Please reproduce the entries below exactly, leaving the pictures out.

++++ Listed records

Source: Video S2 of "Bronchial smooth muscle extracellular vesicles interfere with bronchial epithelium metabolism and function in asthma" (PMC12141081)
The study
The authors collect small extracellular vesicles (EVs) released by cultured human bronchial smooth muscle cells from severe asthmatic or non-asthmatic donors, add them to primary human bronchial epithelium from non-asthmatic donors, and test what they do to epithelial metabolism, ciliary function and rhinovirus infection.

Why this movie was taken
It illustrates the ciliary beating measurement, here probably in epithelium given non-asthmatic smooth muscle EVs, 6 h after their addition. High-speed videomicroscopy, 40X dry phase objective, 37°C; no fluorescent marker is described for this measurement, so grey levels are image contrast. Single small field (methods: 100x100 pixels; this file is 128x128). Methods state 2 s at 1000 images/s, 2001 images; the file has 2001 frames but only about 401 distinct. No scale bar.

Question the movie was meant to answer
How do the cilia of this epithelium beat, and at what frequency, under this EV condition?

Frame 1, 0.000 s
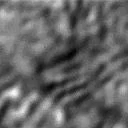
This is the apical surface of a human bronchial epithelium, probably seen face-on, where multiciliated cells normally sit among secretory cells and above basal cells. Each multiciliated cell carries a few hundred motile cilia, several micrometres long. Within each cilium, axonemal dyneins spend ATP to slide neighbouring microtubule doublets, and the axoneme's constraints turn that sliding into bending: a fast effective stroke and a slower recovery stroke. Coordinated across cells, these strokes move mucus, typically at around ten beats per second near body temperature in other airway preparations.

The experiment asks whether small vesicles from smooth muscle, here probably from non-asthmatic donors, alter that beat after 6 h. A link is plausible because beating depends on ATP supply, as well as on calcium and cyclic nucleotide signalling. The vesicles themselves are far too small to see here.

The epithelium carries slender, roughly parallel streaks across part of the field, most likely cilia or clumps of cilia bent along a shared axis, which suggests local alignment. Elsewhere the texture is blotchy, perhaps cilia pointing toward the viewer, out of focus, or cell surface beneath them. Cell borders are not resolved, and a single instant cannot show whether these cilia are beating, in which direction, or how fast.

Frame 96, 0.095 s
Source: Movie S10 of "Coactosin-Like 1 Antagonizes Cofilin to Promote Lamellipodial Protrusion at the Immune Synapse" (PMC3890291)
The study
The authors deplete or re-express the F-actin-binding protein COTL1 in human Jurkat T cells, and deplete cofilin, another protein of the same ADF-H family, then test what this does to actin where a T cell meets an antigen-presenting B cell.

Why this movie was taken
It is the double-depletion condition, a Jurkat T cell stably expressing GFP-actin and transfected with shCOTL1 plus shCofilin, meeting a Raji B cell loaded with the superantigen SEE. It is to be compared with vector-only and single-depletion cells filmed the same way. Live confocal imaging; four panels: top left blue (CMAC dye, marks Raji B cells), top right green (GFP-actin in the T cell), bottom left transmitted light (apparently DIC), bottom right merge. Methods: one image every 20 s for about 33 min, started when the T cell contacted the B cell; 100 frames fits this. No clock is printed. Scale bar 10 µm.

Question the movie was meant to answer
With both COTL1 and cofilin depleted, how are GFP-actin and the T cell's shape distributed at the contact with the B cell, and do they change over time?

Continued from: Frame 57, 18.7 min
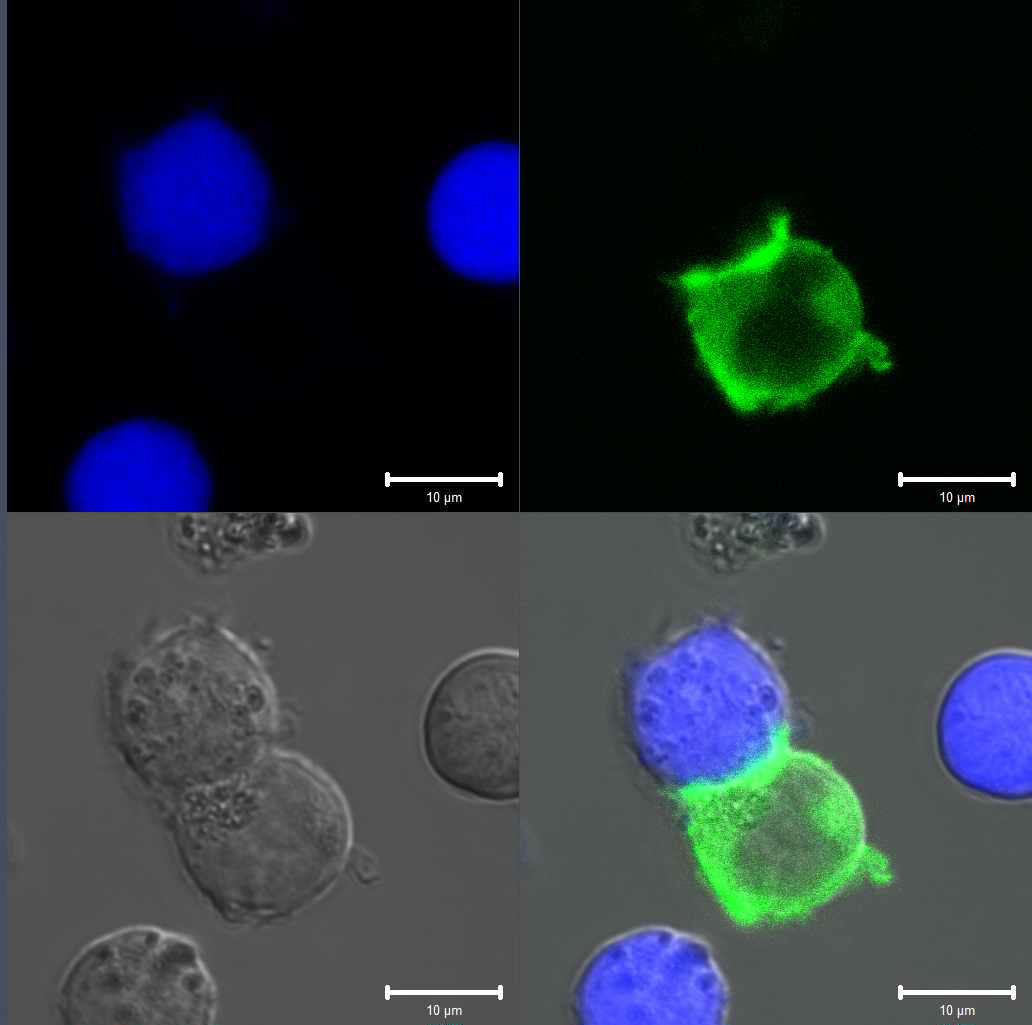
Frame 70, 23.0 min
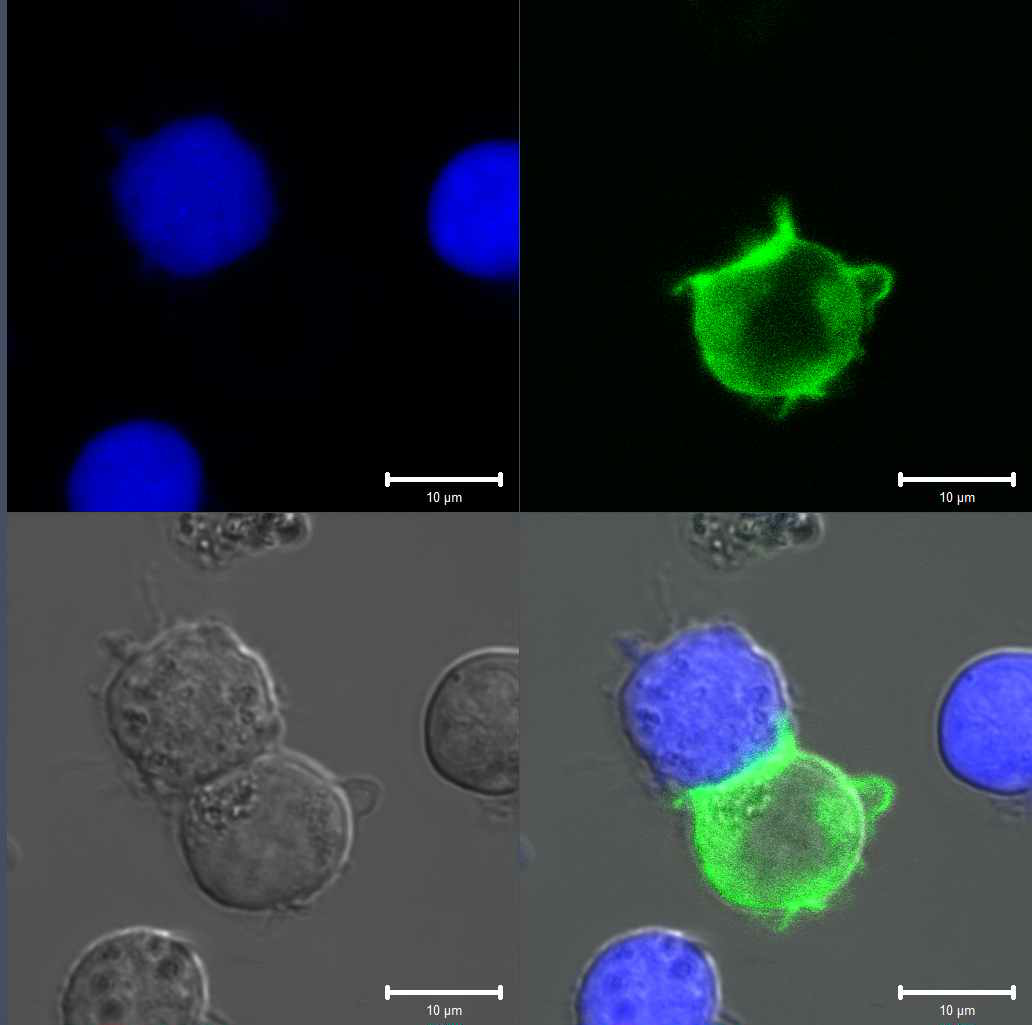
The T cell is rounding up behind a synapse that it still holds, while its actin keeps making and dismantling ruffles elsewhere. The actin-rich rear corner persists to about 20.7 min, then disperses, and the straight flank bulges outward, probably as local cortical tension relaxes or evens out.

The contact stays near 9–10 µm, but its curve straightens. The left end thins until about 20.7 min, then by 23.0 min is again a dense, narrower knot bearing a small spike. The GFP-actin band stays heaviest toward the stalk, which lengthens by about 1 µm. The share of actin near the B cell holds at about 27–28%, so the synapse is no longer losing it. There is still no clear central clearing, and the organelles remain beside the interface, next to its thinner middle stretch.

The hooked stub shrinks away. A new thin sheet lifts from the free shoulder by 20.7 min, arches out several micrometres by 22.3 min, then curls into a loop by 23.0 min. Because this loop began as an open sheet, it is most likely a curled ruffle, and it supports the same reading of the similar loop at 11.7–12.3 min. Small folds at the rear also become spikes.

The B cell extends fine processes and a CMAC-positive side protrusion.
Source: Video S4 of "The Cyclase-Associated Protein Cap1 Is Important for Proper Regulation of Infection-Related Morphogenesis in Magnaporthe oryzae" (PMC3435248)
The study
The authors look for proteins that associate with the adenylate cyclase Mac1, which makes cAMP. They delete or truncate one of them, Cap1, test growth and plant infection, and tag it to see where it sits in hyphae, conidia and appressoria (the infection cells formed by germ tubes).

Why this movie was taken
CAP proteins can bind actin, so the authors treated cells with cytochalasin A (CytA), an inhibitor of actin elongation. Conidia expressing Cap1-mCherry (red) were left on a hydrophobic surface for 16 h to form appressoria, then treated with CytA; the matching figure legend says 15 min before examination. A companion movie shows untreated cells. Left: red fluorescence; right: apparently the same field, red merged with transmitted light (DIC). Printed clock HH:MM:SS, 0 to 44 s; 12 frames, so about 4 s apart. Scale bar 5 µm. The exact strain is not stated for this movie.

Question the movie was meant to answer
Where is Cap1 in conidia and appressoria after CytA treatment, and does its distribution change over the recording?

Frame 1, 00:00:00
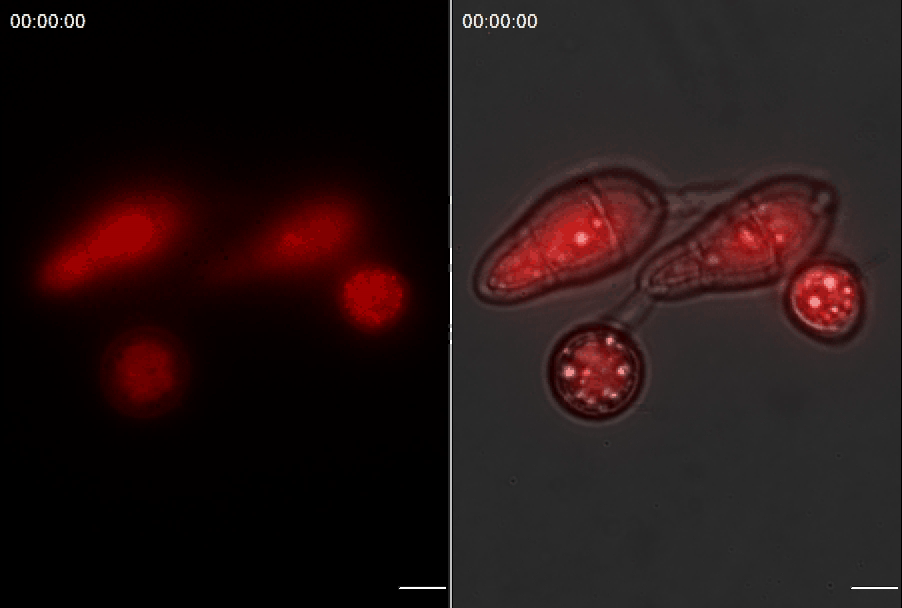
Two conidia of the rice blast fungus, each divided by septa into cells, have germinated on the hydrophobic surface and made appressoria, the round cells that normally build turgor behind a melanised wall to puncture a rice leaf. A germ tube joins the tapered end of one conidium to the darker-rimmed appressorium; the second appressorium lies against that same conidium, and probably belongs to the other one, whose tube seems to pass behind its neighbour.

cAMP made by Mac1 helps trigger this development. In other fungi, CAP proteins bind adenylate cyclase through one end and actin through the other, recycling actin monomers and often gathering at cortical actin patches. Cytochalasin caps growing filament ends, so the treatment asks whether Cap1's position depends on actin.

About 15 minutes into treatment, Cap1-mCherry fills the cytoplasm of conidia and appressoria. The better-focused appressorium has a few faint flecks along its edge, and the darker-rimmed one a small gap near its centre that excludes Cap1. In the untreated companion recording the appressorium is packed with bright puncta, so the smoother pattern here fits Cap1 leaving actin patches, though a different stage or focal level could contribute. The conidia lie out of focus in fluorescence, as the untreated one does, which could hide small patches. Most bright beads in the merge lack matching Cap1 spots, so they are probably refractile lipid bodies.

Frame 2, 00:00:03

++++++++

• Solution below:
Source: Video S2 of "Bronchial smooth muscle extracellular vesicles interfere with bronchial epithelium metabolism and function in asthma" (PMC12141081)
The study
The authors collect small extracellular vesicles (EVs) released by cultured human bronchial smooth muscle cells from severe asthmatic or non-asthmatic donors, add them to primary human bronchial epithelium from non-asthmatic donors, and test what they do to epithelial metabolism, ciliary function and rhinovirus infection.

Why this movie was taken
It illustrates the ciliary beating measurement, here probably in epithelium given non-asthmatic smooth muscle EVs, 6 h after their addition. High-speed videomicroscopy, 40X dry phase objective, 37°C; no fluorescent marker is described for this measurement, so grey levels are image contrast. Single small field (methods: 100x100 pixels; this file is 128x128). Methods state 2 s at 1000 images/s, 2001 images; the file has 2001 frames but only about 401 distinct. No scale bar.

Question the movie was meant to answer
How do the cilia of this epithelium beat, and at what frequency, under this EV condition?

Frame 1, 0.000 s
This is the apical surface of a human bronchial epithelium, probably seen face-on, where multiciliated cells normally sit among secretory cells and above basal cells. Each multiciliated cell carries a few hundred motile cilia, several micrometres long. Within each cilium, axonemal dyneins spend ATP to slide neighbouring microtubule doublets, and the axoneme's constraints turn that sliding into bending: a fast effective stroke and a slower recovery stroke. Coordinated across cells, these strokes move mucus, typically at around ten beats per second near body temperature in other airway preparations.

The experiment asks whether small vesicles from smooth muscle, here probably from non-asthmatic donors, alter that beat after 6 h. A link is plausible because beating depends on ATP supply, as well as on calcium and cyclic nucleotide signalling. The vesicles themselves are far too small to see here.

The epithelium carries slender, roughly parallel streaks across part of the field, most likely cilia or clumps of cilia bent along a shared axis, which suggests local alignment. Elsewhere the texture is blotchy, perhaps cilia pointing toward the viewer, out of focus, or cell surface beneath them. Cell borders are not resolved, and a single instant cannot show whether these cilia are beating, in which direction, or how fast.

Frame 96, 0.095 s
Source: Movie S10 of "Coactosin-Like 1 Antagonizes Cofilin to Promote Lamellipodial Protrusion at the Immune Synapse" (PMC3890291)
The study
The authors deplete or re-express the F-actin-binding protein COTL1 in human Jurkat T cells, and deplete cofilin, another protein of the same ADF-H family, then test what this does to actin where a T cell meets an antigen-presenting B cell.

Why this movie was taken
It is the double-depletion condition, a Jurkat T cell stably expressing GFP-actin and transfected with shCOTL1 plus shCofilin, meeting a Raji B cell loaded with the superantigen SEE. It is to be compared with vector-only and single-depletion cells filmed the same way. Live confocal imaging; four panels: top left blue (CMAC dye, marks Raji B cells), top right green (GFP-actin in the T cell), bottom left transmitted light (apparently DIC), bottom right merge. Methods: one image every 20 s for about 33 min, started when the T cell contacted the B cell; 100 frames fits this. No clock is printed. Scale bar 10 µm.

Question the movie was meant to answer
With both COTL1 and cofilin depleted, how are GFP-actin and the T cell's shape distributed at the contact with the B cell, and do they change over time?

Continued from: Frame 57, 18.7 min
Frame 70, 23.0 min
The T cell is rounding up behind a synapse that it still holds, while its actin keeps making and dismantling ruffles elsewhere. The actin-rich rear corner persists to about 20.7 min, then disperses, and the straight flank bulges outward, probably as local cortical tension relaxes or evens out.

The contact stays near 9–10 µm, but its curve straightens. The left end thins until about 20.7 min, then by 23.0 min is again a dense, narrower knot bearing a small spike. The GFP-actin band stays heaviest toward the stalk, which lengthens by about 1 µm. The share of actin near the B cell holds at about 27–28%, so the synapse is no longer losing it. There is still no clear central clearing, and the organelles remain beside the interface, next to its thinner middle stretch.

The hooked stub shrinks away. A new thin sheet lifts from the free shoulder by 20.7 min, arches out several micrometres by 22.3 min, then curls into a loop by 23.0 min. Because this loop began as an open sheet, it is most likely a curled ruffle, and it supports the same reading of the similar loop at 11.7–12.3 min. Small folds at the rear also become spikes.

The B cell extends fine processes and a CMAC-positive side protrusion.
Source: Video S4 of "The Cyclase-Associated Protein Cap1 Is Important for Proper Regulation of Infection-Related Morphogenesis in Magnaporthe oryzae" (PMC3435248)
The study
The authors look for proteins that associate with the adenylate cyclase Mac1, which makes cAMP. They delete or truncate one of them, Cap1, test growth and plant infection, and tag it to see where it sits in hyphae, conidia and appressoria (the infection cells formed by germ tubes).

Why this movie was taken
CAP proteins can bind actin, so the authors treated cells with cytochalasin A (CytA), an inhibitor of actin elongation. Conidia expressing Cap1-mCherry (red) were left on a hydrophobic surface for 16 h to form appressoria, then treated with CytA; the matching figure legend says 15 min before examination. A companion movie shows untreated cells. Left: red fluorescence; right: apparently the same field, red merged with transmitted light (DIC). Printed clock HH:MM:SS, 0 to 44 s; 12 frames, so about 4 s apart. Scale bar 5 µm. The exact strain is not stated for this movie.

Question the movie was meant to answer
Where is Cap1 in conidia and appressoria after CytA treatment, and does its distribution change over the recording?

Frame 1, 00:00:00
Two conidia of the rice blast fungus, each divided by septa into cells, have germinated on the hydrophobic surface and made appressoria, the round cells that normally build turgor behind a melanised wall to puncture a rice leaf. A germ tube joins the tapered end of one conidium to the darker-rimmed appressorium; the second appressorium lies against that same conidium, and probably belongs to the other one, whose tube seems to pass behind its neighbour.

cAMP made by Mac1 helps trigger this development. In other fungi, CAP proteins bind adenylate cyclase through one end and actin through the other, recycling actin monomers and often gathering at cortical actin patches. Cytochalasin caps growing filament ends, so the treatment asks whether Cap1's position depends on actin.

About 15 minutes into treatment, Cap1-mCherry fills the cytoplasm of conidia and appressoria. The better-focused appressorium has a few faint flecks along its edge, and the darker-rimmed one a small gap near its centre that excludes Cap1. In the untreated companion recording the appressorium is packed with bright puncta, so the smoother pattern here fits Cap1 leaving actin patches, though a different stage or focal level could contribute. The conidia lie out of focus in fluorescence, as the untreated one does, which could hide small patches. Most bright beads in the merge lack matching Cap1 spots, so they are probably refractile lipid bodies.

Frame 2, 00:00:03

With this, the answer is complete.